*** Opening Source records ***
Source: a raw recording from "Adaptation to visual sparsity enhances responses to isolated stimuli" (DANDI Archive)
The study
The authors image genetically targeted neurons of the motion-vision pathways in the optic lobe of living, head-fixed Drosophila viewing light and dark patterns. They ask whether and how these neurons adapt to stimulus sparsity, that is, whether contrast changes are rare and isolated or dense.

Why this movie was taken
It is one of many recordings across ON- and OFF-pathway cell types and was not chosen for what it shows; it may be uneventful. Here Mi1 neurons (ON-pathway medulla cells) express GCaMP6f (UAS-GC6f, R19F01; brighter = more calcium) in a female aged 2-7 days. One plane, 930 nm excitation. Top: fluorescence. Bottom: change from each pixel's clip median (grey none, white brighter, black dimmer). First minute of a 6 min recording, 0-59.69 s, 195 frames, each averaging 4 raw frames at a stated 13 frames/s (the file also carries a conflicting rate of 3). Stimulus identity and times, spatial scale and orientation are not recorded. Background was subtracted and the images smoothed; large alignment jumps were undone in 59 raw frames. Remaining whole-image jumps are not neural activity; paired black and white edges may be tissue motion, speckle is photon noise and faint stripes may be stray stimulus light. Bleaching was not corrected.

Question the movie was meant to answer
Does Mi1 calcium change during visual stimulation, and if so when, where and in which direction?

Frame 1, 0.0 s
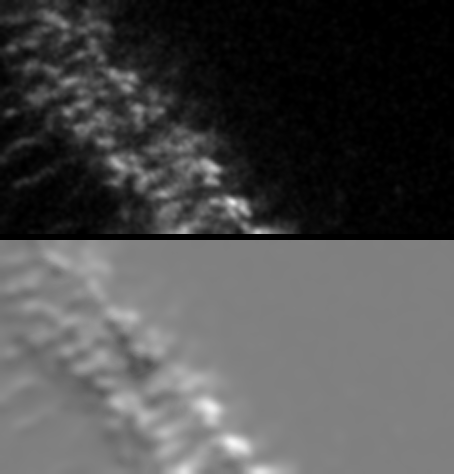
Mi1 neurons carry brightness-increase signals through the fly's medulla, roughly one cell per column, so neighbouring cells view neighbouring points in space. From other work, light inhibits photoreceptor-driven L1, which releases less glutamate; glutamate-gated chloride channels then close and Mi1 depolarises. This is not the only route: GABA-gated chloride channels contribute, and neurons after L1 keep their responses when they alone lose the glutamate-gated channel (PMC6845231). Calcium then enters through voltage-gated channels, and Mi1 drives its partners, including the direction-selective T4 cells in layer M10. Mi1 arbors swell mainly in layers M1, M5 and M9/10. The experiment asks whether these responses depend on how densely contrast changes arrive.

Here the Mi1 arbors form a slanting band of clustered varicosities, with fainter neurites leaving one side, probably the axon shafts linking layers. The band is probably one arbor layer cut across many columns, but the frame cannot say which. The terminals are already visible at rest or under an unknown stimulus, and GCaMP6f signal is uneven among them. Much of the band lies above its clip median, most strongly in a few terminals along the edge away from the neurites. Dark strips beside the bright ones suggest tissue displaced from its usual position, and bleaching would also favour a bright start, so this frame alone does not show a calcium response.

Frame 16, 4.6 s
*** Closing Source records ***
Requirement:
Go through the records above and return each line in which the word "visual" occurs.

Task response:
Source: a raw recording from "Adaptation to visual sparsity enhances responses to isolated stimuli" (DANDI Archive)
Does Mi1 calcium change during visual stimulation, and if so when, where and in which direction?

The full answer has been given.